In 2019, despite 9500 cases of testicular cancer diagnosis, it will account for only 400 deaths.”
Testicular Cancer Myths: True or False?
We asked Dr. Shah to help us dispel some of the common myths surrounding testicular cancer. Number two is extremely promising if ever faced with this cancer:
1. Testicular trauma (e.g. getting hit in the testicles) increases future risk for testicular cancer. “False. The only true known risk factors for testicular cancer are race, family, or personal history of testicular cancer (in opposite testicle), history of undescended testicles, and certain genetic syndromes.”
2. Removal of the testicle for testicular cancer will affect your sex life. “This is false. Testosterone production, which influences sex drive, the ability to have an erection, and semen production, are not affected as the contralateral normal testicle can assume the role of both testicles with respect to testosterone production.”

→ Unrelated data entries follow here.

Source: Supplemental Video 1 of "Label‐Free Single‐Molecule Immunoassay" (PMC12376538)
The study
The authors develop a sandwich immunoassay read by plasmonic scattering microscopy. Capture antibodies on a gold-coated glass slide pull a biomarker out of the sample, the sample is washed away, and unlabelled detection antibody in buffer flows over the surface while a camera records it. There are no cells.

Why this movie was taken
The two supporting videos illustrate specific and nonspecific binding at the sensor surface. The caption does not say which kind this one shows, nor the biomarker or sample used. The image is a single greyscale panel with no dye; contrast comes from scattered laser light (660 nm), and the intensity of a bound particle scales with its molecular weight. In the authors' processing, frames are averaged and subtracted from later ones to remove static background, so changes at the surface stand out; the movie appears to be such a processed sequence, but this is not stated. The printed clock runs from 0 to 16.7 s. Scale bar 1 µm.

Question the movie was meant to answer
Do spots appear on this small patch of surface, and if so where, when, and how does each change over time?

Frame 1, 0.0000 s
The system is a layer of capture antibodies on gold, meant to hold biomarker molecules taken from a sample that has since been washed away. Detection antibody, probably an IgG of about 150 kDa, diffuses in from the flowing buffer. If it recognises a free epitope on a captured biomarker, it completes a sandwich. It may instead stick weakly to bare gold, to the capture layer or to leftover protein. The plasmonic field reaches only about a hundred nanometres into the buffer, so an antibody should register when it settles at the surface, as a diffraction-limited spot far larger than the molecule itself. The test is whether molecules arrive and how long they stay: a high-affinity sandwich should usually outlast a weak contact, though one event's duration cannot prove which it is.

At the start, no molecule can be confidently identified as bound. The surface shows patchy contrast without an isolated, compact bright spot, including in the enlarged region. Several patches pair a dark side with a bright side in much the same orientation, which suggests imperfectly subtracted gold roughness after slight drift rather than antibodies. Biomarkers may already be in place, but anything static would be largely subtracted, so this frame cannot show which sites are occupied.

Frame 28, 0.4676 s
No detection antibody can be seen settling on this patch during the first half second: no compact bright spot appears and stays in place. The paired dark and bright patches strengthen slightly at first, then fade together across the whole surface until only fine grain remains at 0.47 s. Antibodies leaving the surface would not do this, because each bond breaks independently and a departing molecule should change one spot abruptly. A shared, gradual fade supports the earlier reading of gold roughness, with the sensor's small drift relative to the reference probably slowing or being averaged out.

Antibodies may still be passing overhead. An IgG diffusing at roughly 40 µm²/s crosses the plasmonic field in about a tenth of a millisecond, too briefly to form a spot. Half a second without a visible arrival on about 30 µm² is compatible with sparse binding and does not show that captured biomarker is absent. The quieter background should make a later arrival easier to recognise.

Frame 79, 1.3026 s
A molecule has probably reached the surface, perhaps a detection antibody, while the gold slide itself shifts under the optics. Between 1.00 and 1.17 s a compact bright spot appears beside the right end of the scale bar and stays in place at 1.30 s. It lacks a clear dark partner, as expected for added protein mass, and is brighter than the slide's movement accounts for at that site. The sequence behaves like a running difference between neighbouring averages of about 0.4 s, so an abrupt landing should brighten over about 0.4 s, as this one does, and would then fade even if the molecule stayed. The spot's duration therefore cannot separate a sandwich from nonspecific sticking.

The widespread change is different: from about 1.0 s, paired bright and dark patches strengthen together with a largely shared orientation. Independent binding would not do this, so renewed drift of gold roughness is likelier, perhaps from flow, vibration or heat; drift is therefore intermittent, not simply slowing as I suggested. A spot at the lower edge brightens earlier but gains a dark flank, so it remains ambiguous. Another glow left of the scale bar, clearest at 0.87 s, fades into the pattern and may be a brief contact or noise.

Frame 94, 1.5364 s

3. Removal of the testicle for testicular cancer will affect fertility. “Again, false. As is the case for testosterone, the opposite testicle can produce adequate amounts of sperm to maintain a male’s fertility. Nevertheless, sperm banking is recommended in the event additional therapies that can affect fertility is necessary for treatment of the testicular cancer. Such therapies include chemotherapy, which can have toxic effects on the sperm, or surgical removal of the abdominal lymph nodes, which can affect the nerves that support semen ejaculation.”